In an action seeking review of a decision of the Workers’ Compensation Appeals Board regarding the medical necessity of proposed treatment requested by an employee of the California Highway Patrol (CHP), involving Labor Code Section 4610.6, which created a new procedure–independent medical review (IMR)–that an injured worker may use to challenge an employer’s timely denial, delay or modification of a request for authorization of proposed medical treatment, the Board’s decision is reversed where the 30-day time limit in section 4610.6(d), is directory and, accordingly, an untimely IMR determination is valid and binding upon the parties as the final determination of the director.

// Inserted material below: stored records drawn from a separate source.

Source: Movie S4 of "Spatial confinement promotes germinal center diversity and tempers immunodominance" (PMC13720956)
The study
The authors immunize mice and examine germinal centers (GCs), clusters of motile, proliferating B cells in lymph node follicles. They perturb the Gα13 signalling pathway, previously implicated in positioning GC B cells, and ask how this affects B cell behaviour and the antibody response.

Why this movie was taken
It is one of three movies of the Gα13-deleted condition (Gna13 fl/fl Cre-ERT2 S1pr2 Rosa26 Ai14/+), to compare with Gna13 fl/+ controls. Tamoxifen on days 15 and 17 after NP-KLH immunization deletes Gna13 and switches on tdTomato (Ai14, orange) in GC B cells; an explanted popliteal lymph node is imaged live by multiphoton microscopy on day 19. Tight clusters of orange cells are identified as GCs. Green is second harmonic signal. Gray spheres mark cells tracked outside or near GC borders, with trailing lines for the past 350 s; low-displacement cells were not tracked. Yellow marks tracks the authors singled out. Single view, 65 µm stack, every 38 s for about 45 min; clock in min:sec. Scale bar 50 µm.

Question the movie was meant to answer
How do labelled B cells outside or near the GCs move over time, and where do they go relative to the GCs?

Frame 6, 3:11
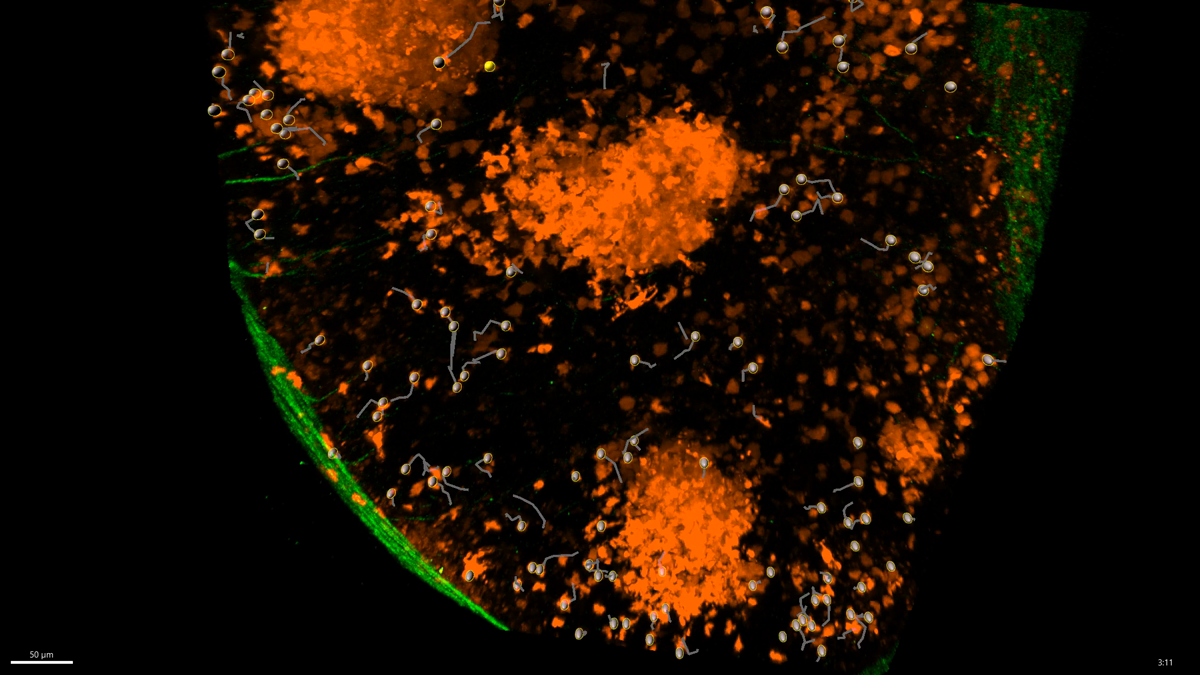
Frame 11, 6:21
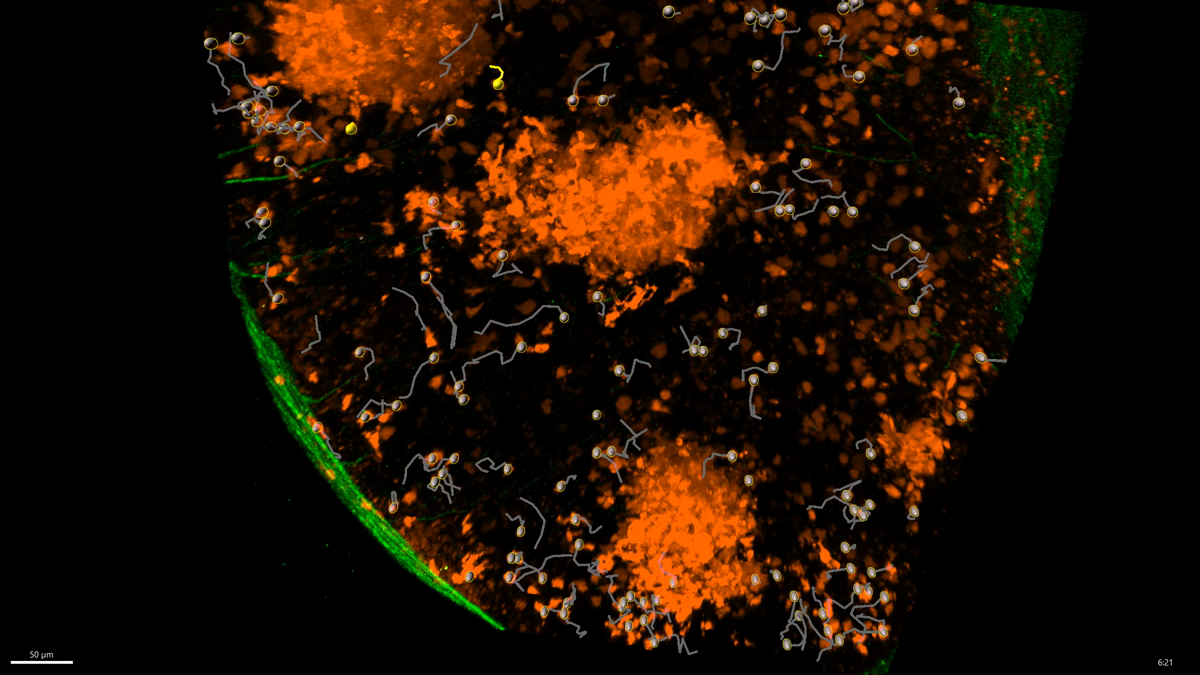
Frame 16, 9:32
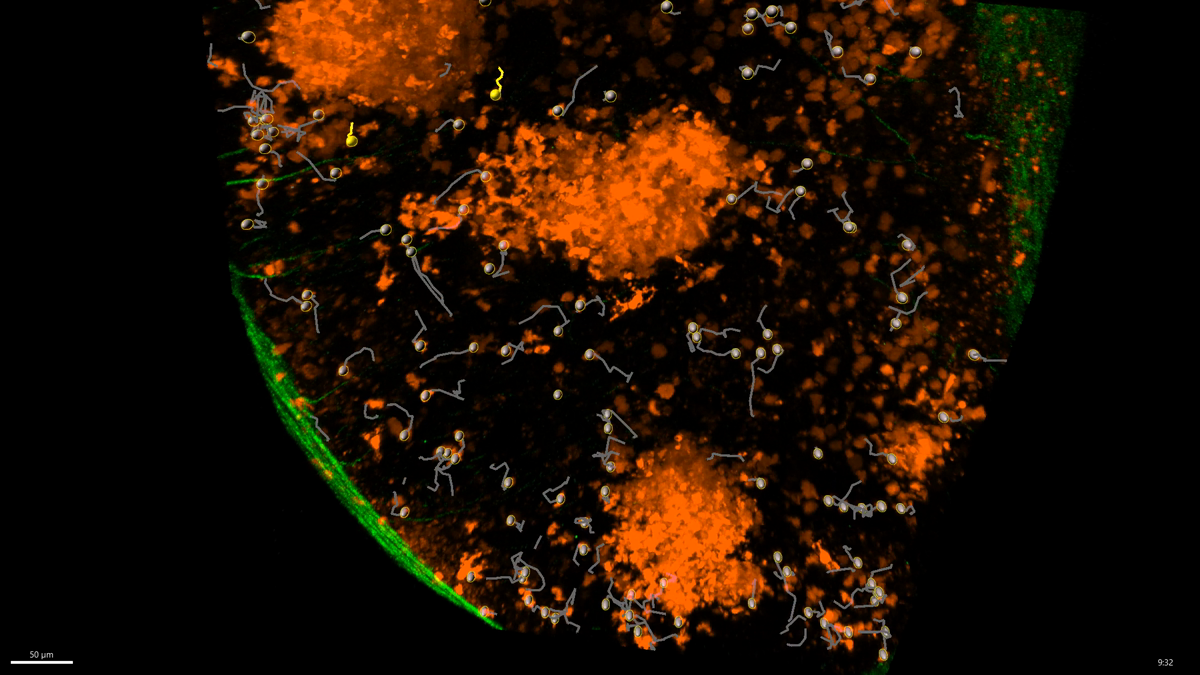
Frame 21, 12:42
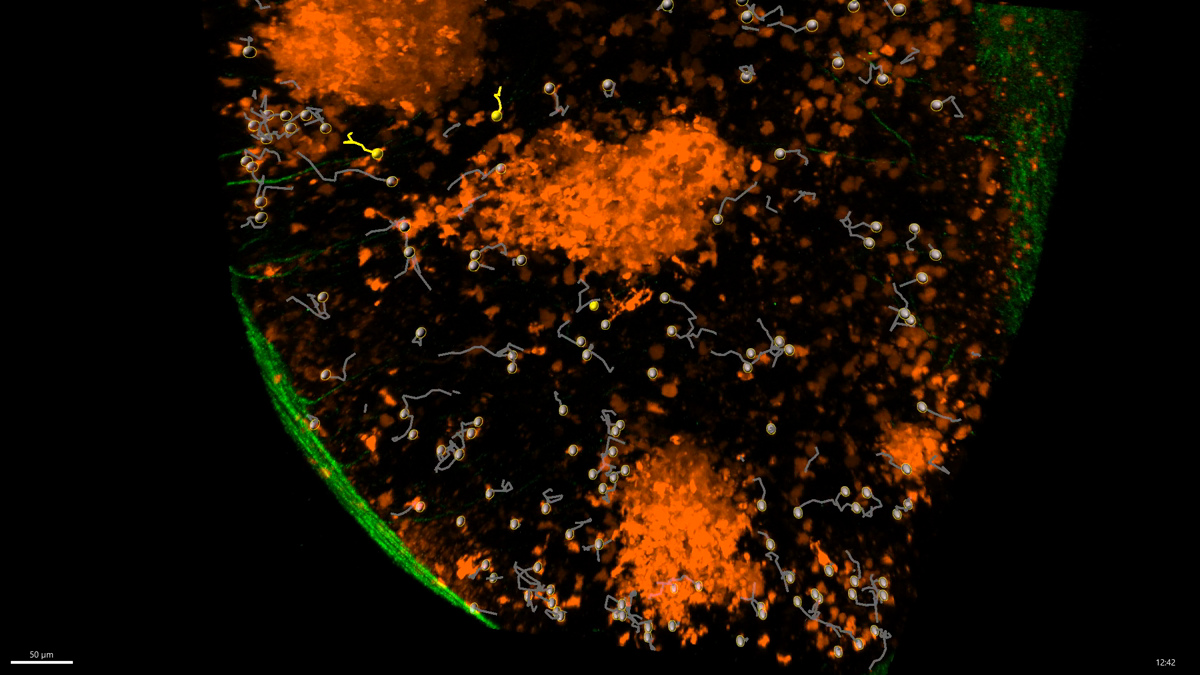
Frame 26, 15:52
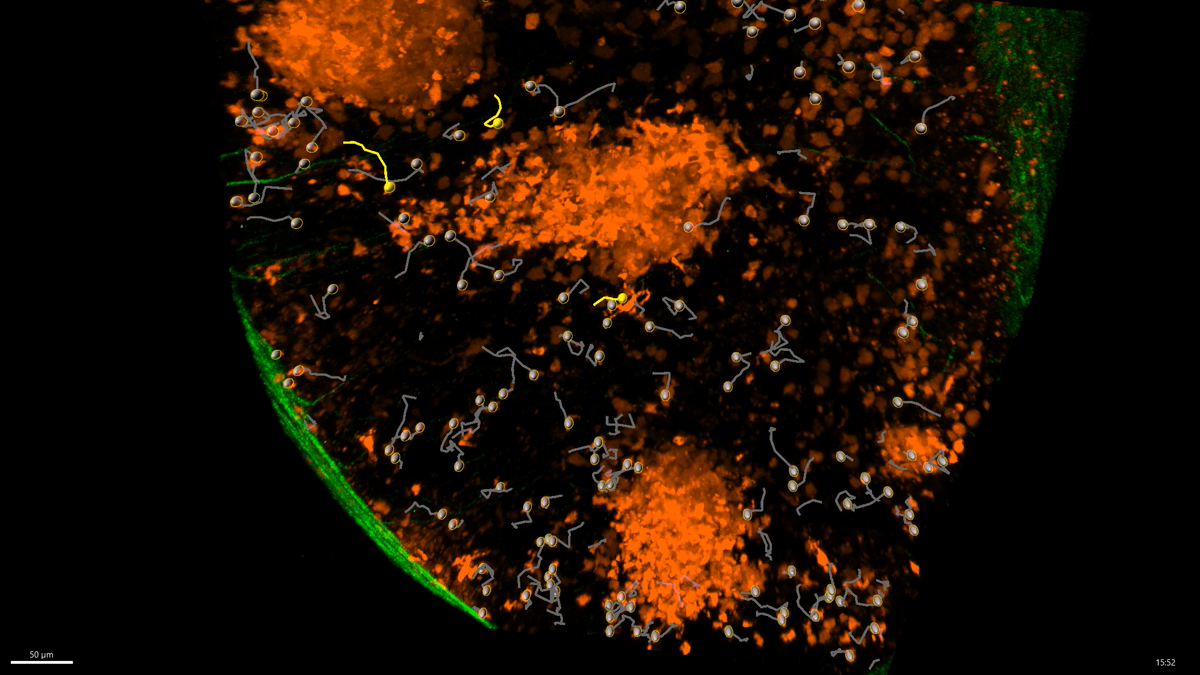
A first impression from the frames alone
Three Gna13-deleted cells go from one GC's surroundings to another GC by different styles of movement. The highlighted cells move from beside one GC to the edge or outline of another. One covers about 120 µm net, one about 60 µm along a winding path with hooks and backtracks, and one about 175 µm with a long persistent run. If loss of Gα13 only removed confinement, cells should mostly disperse. Arrival at a second GC suggests the released cells still read follicular attractants. The differing styles could mean that chance encounter and guided approach both contribute. Exit from the first GC is not seen, and entry into the second is uncertain in projection.

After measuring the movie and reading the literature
Released B cells wander between germinal centers
Three marked B cells lacking Gα13 travel from beside one germinal center to the projected edge or outline of another, as the paper already reports, and neither their arrival nor their different path shapes show that they were guided there.

What is not tested comes first: the movie gives no depth, no attractant was blocked, and attraction to the second germinal center in particular was not measured. The cause of the crossings is therefore open.

What is seen is sound. Germinal centers normally hold their B cells; with Gα13 deleted, labelled cells spread into the gaps, and three are coloured yellow. After drift correction, A winds from beside the top GC to the rim of the central one (63 µm net on 252 µm of path). B goes from the top GC border to 12-17 µm inside the central outline (125 µm net). C starts 14-32 µm outside the central GC and ends 9-14 µm inside the lowest outline (179 µm net), with a long straight run. Exit from inside the first GC is seen in 0 of 3, and entry in depth cannot be established.

Yellow is the authors' verdict: these tracks were scored as trafficking between GCs. Such tracks occur in 2 of 2 other deleted movies opened and in 0 of 2 controls viewed, as the paper reports. The crossing is not new.

The reader's added idea is that arrival suggests guidance, and that different styles suggest chance plus guidance. In this movie, gray steps show no preference for the nearest large GC at any distance to 120 µm; a bias of about 0.2 should have been detected, 0.1 perhaps not. Unguided walkers built from pieces of real tracks arrive by both winding and straight routes; B and C fall within their range and A just below. So differing styles do not require two mechanisms.

The number of crossings is ambiguous. Counting all 114 near-border fragment starts, unguided walkers predict 1.5-1.9 crossings against three marked. From a single snapshot of 16 cells they predict only 0.4-0.5, and simpler walkers that lose persistence predict almost none. From their own starts the chances are 12-13% for A, 2-4% for B and 0.2-1.2% for C. These figures go against pure chance, but the cells were chosen because they arrived, and the model both over- and undercounts. C also remains straighter than nearly all gray windows of equal length.

I favour ordinary persistent wandering without strong guidance (about 60%), filtered by which cells arrive. Weak or rare-cell guidance (about 20%) is not excluded. Deciding would need 3D tracks of all cells from exit to arrival, and attractant blockade.

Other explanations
1. Guided approach by follicular attractants (e.g. CXCR5/CXCL13): about 20%. For: C's straight run ends at a GC; low chance from own starts for B and C; low snapshot expectation. Against: no bias to the nearest GC among gray cells. Weak, rare-cell or second-GC-specific guidance is untested.
2. Two migration programmes, winding and directed: about 10%. For: 1 of 3 cells (C) exceeds the gray 99th percentile at 20 steps. Against: a single varied unguided population yields both winding and straight arrivals.
3. Projection or scoring error for at least one of the 3 cells: about 35%; can hold together with any of the others. For: starts mostly outside the border, C beside a bright reticular-shaped cell, 2D rendering only. Against: the paper describes tracks 'fading into the dense central GC mass'; analysis was in Imaris.
4. Tissue drift: rejected; about 15 µm in 45 min against 63-179 µm net after correction.

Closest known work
Nearest: PMC13720956 (source; opened): same cells, same crossing claim. Left as new: only the S4 test for direction toward GCs and the comparison with unguided walkers, both of which argue against or fail to show the proposed guidance.
PMC12637461 (opened, passages): human tonsil lineages move between GCs at about 1/50 divisions, biased to neighbouring follicles. Same theme of local spread; differs in being inferred from sequences, with no live tracks and no Gα13 loss.
PMC6070335 (opened, passages): Confetti imaging over days suggests inter-GC traffic of memory B cells; states that numerous prior studies indicate GC B cells do not traffic between GCs. No deconfined cells.
PMC11362015 (opened by word search; abstract): Gα13 confines GC B cells; about mesenteric GC proliferation.
PMC9072412 (abstract only): memory B cells emerging from GCs return toward the GC guided by CCL21; a precedent for guided return in another cell state.
PMC4689170 (P2RY8, FDC and confinement): not in the open collection, not read.

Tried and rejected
- Independent-step walkers, 2D and 3D: near-zero crossings, but they lose real persistence. Reported above as evidence against my reading, weighted less.
- Search for unmarked gray crossings: 0 found, but linked fragments are short (median 11 frames) and the linker did not follow the yellow cells, so this negative does not count.
- Sphere colour as a depth cue for A, B and C: no usable change.
- First head detector picked up trail junctions; replaced by template matching.
- Not run: direction test in S5, S6 and controls; direction toward the second GC only; 3D test (no stacks).
- Figure images: not available.

[05/11] SSA Terminals and Homeport Ins. Co. v. Carrion

In an action brought by a claimant seeking disability benefits under the Longshore and Harbor Workers’ Compensation Act, an employer/insurer’s petition for review of a decision by the Benefits Review Board is denied where: 1) the claimant timely filed his claim against his employer; 2) claimant’s knee injury was a permanent, rather than a temporary, disability; and 3) the doctrines of exhaustion and waiver were inapplicable because claimant presented his claim of permanent disability well before the conclusion of the administrative process and neither the employer nor the agency was blindsided by the argument.

[05/02] Matthews v. Liberty Assignment Corp.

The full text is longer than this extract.